Insight: get feedback from others on your strengths and limitations; and feedforward on what you could do differently to be more successful - specifically ask how they would know you had successfully made that change.
Readiness: develop habits of self-reflection and self-observation such as journaling, visual landscaping, and inner dialogue. Develop your awareness of your thoughts, intuitions and feelings so that they become a resource to you, rather than controlling you.
Authentic Vision: reflect on the trajectory of your life to date. Is the life that is unfolding for you the life you want? If not, then imagine the future you want by seeing, hearing and feeling what it would be like to be there.

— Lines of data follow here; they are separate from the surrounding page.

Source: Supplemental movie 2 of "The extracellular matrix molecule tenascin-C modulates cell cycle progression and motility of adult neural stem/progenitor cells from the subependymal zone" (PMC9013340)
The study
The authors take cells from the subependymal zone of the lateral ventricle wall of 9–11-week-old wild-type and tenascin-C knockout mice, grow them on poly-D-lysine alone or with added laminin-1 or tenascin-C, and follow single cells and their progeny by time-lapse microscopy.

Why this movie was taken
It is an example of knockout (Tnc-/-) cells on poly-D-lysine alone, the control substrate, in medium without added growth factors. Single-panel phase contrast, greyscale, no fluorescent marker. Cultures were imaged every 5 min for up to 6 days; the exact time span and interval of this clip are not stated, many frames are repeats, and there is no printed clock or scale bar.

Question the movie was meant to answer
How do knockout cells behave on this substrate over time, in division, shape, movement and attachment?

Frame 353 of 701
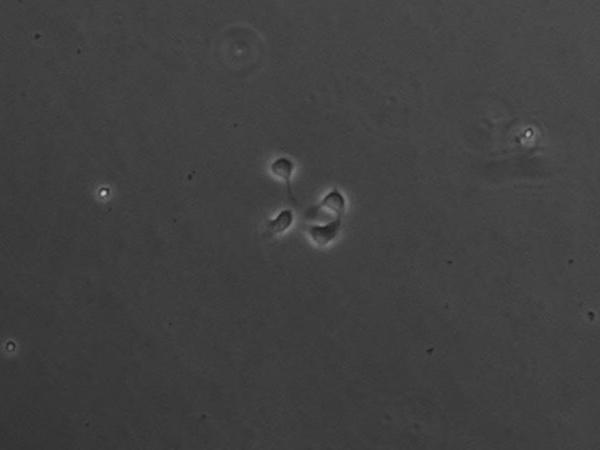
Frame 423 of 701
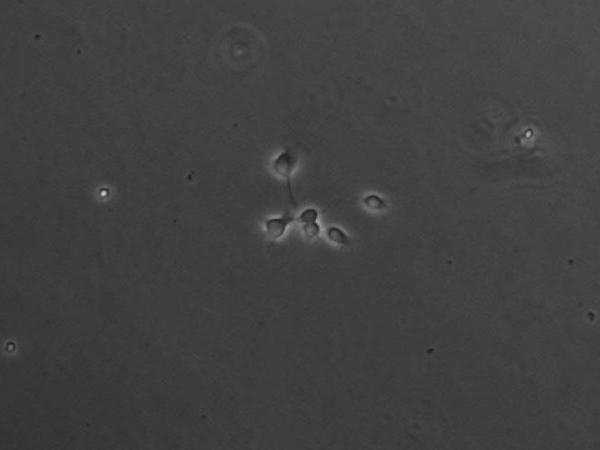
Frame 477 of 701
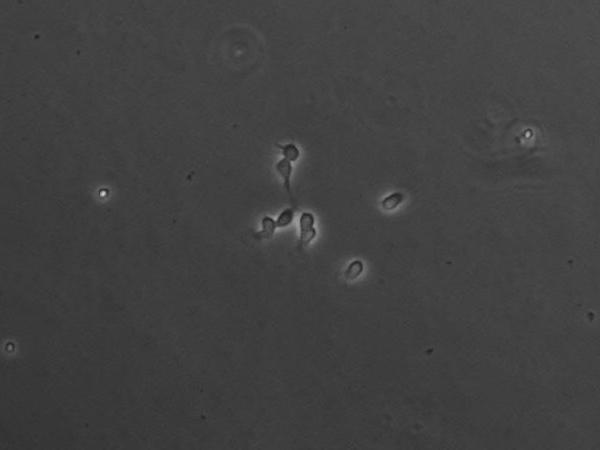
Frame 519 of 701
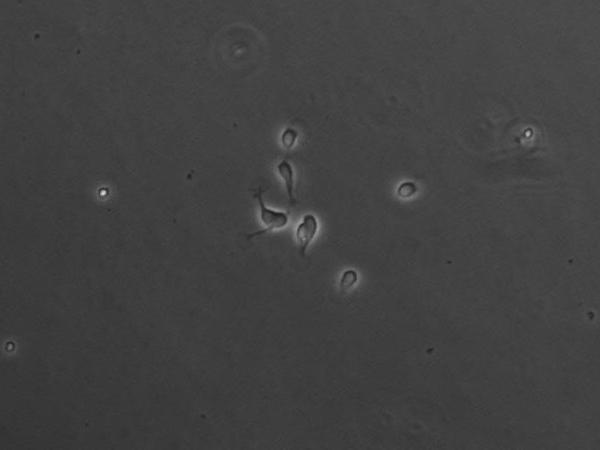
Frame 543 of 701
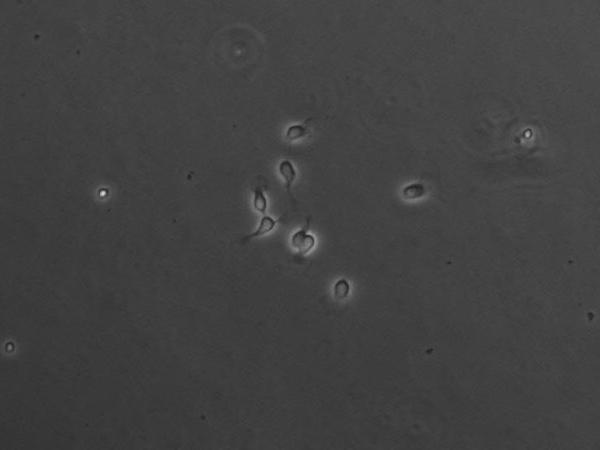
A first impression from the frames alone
A process tip keeps returning to one fixed spot across a mitosis. Seen: from frame 341 the upper cell's tail ends just above the former four-cell junction. In the sampled frames its end stays within about a body width of that spot. After the mother divides (about 435), the inner daughter's process ends there again at 441-543. At 611, after that process had faded to a thread, a regrown one points to about the same place. Meanwhile the neighbouring cells change contacts and leave. The notes describe retracing as a direction; the fixed end point is additional. Inference: a local adhesive patch, such as secreted matrix, a membrane remnant or a retraction-fibre root, may survive mitosis and act as a landmark. Positions were judged by eye from contact sheets.

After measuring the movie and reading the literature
Daughter cells regrow processes along the mother's tracks
When these cultured brain stem cells round up to divide, a daughter can quickly push its arm back out along the line where the mother's arm lay (5 of 7 hand-picked arms measured in two movies matched in place), which fits the known habit of dividing cells to respread along thin fibres left stuck to the dish.

Not testable here: no label, no cut fibre, and no score of every mitosis, so cause and frequency stay open.

The upper cell of this knockout clone does keep a process pointing at one place through its own division. With the field free of drift, the tip's median position is (295.6, 206.1) px before mitosis and (293.9, 205.9) after it, with a typical scatter of 3-4 px, and it is within about 5 px of this at frames 573-621. The reader saw something real, in one process.

What it means is plainer than a landmark at the former four-cell junction. First, the line is retraced, not only its end (r=0.88 in place). Second, the old process fades to a faint line at 429-431 while the mother rounds, is barely detectable at 433, and is refilled from the base by 435-439. Third, the later 'regrowth' near 605 is the thickening of a thread that had been there all along. Fourth, the spot is not special: another process in the clone is about as steady, and at the preceding pair of divisions all four processes have a counterpart afterwards, one on each daughter.

The end point is also less fixed than it looks. Halos of neighbouring cells hide everything below about y=208 for long stretches, and the process sometimes runs on to touch a neighbour.

Across M2 and M3, 5 of 7 hand-picked processes match in place, while two came back about 8 px displaced. For the straighter ones the test is weak, because distant shifts also score 0.67-0.87. The strictest case is a long curved process on laminin, gone by frame 486 and back on the same curve by 492-494, r=0.86 against at most 0.38 when shifted. One wild-type clone on PDL (M1) looks similar by eye. M4 could not be judged.

The likeliest cause, by inference, is that the rounding cell stays tied to the dish by thin retraction fibres and a daughter respreads along them, as established in other cells (PMC7614879). No fibre is seen in the fully rounded cell, and a matrix or membrane track would look alike in phase contrast. A point-like patch and neighbour attraction fit worse.

The source paper passages read do not describe it, and the figures opened show pedigrees, shapes and cell-body tracks. I found no report for adult subependymal progenitors, so this is a new example of a known behaviour, of modest interest.

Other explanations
1. Matrix or membrane track left on the plastic, with the fibre itself broken; about 0.12. For: no visible fibre at full rounding in M3, weak signal at M2 433. Against: faint line at M2 429-431. Phase contrast cannot separate this from a fibre too thin to see.
2. Special adhesive patch at the former four-cell junction acting as a point landmark; about 0.04. For: tip median stable within 2-5 px over 280 frames. Against: processes elsewhere in the clone are equally steady or recovered, and the line is retraced from its base.
3. Attraction to the nearest neighbour cell; about 0.04 as main cause, though it adds extra extension. For: contacts at about 427, 437, 481. Against: the tip stays near (295, 203) at 541-571 after neighbours have moved off, and M3 retraces a curve that does not aim at a neighbour.
4. Artefact. Drift is excluded. Adjacent retained frames always differ, but by about noise level, so near-repeats are not excluded; they could inflate frame counts, not create retracing. Halo cut-off makes the tip look more fixed than it is, but cannot produce the retraced path.

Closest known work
Nearest: PMC7614879 (opened). In MCF10A cells, and citing earlier work, retraction fibres and adhesions that persist in mitosis are a physical memory of interphase shape, and daughters respread along them to re-occupy the mother's footprint. Same: retraction, thin remnant, fast re-extension into the old outline. Differs, and all that is left as new: adult subependymal progenitors, and single long processes (one curved) rather than a whole footprint.
PMC7619237 (opened): 'isomorphic' divisions keep interphase shape through mitosis in endothelial and neural crest cells; mouse neural progenitors were used on micropatterns. Differs: shape kept without rounding, whereas here cells round and then retrace.
PMC9106588 (abstract only): focal-adhesion disassembly at mitotic entry is needed for rounding and retraction-fibre formation; mechanism only.
PMC7521479 (abstract only): adhesions and retraction fibres as memory for spindle orientation; not process regrowth.
Searches on neural process retention and mitotic adhesion or shape showed no report in adult subependymal progenitors; they match titles and abstracts of open papers only.

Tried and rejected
The first tip tracker strayed into neighbour halos (90th percentile 20-24 px for the post-mitotic runs); a stricter one replaced it and still has outliers. The 'during mitosis' correlations in a check are not used: the M3 bottom window includes frame 484, before full retraction, and for the second-round processes they lie within or near the shifted range (0.54 vs 0.53, 0.70 vs 0.76, 0.61 vs 0.75, 0.60 vs 0.73). M3 left and M2 lower-left are counted as misses. The idea that the 605-611 process re-found a lost spot was rejected, because the thread was present throughout. Main and M1 were decoded at every second frame, so in-between frames were not measured; the file-frame interval in minutes is unknown.

Skilfull Action: Is what you spend your time on bringing your vision into being and allowing you to lead a purposeful life? What are the skills, qualities and capacities you need to develop to "be yourself with skill"?
Further Reading
This page is based on an article I co-wrote with Diane Newell entitled "A Model of Coaching for Renewal" for the January 2008 edition of The International Journal of Mentoring and Coaching.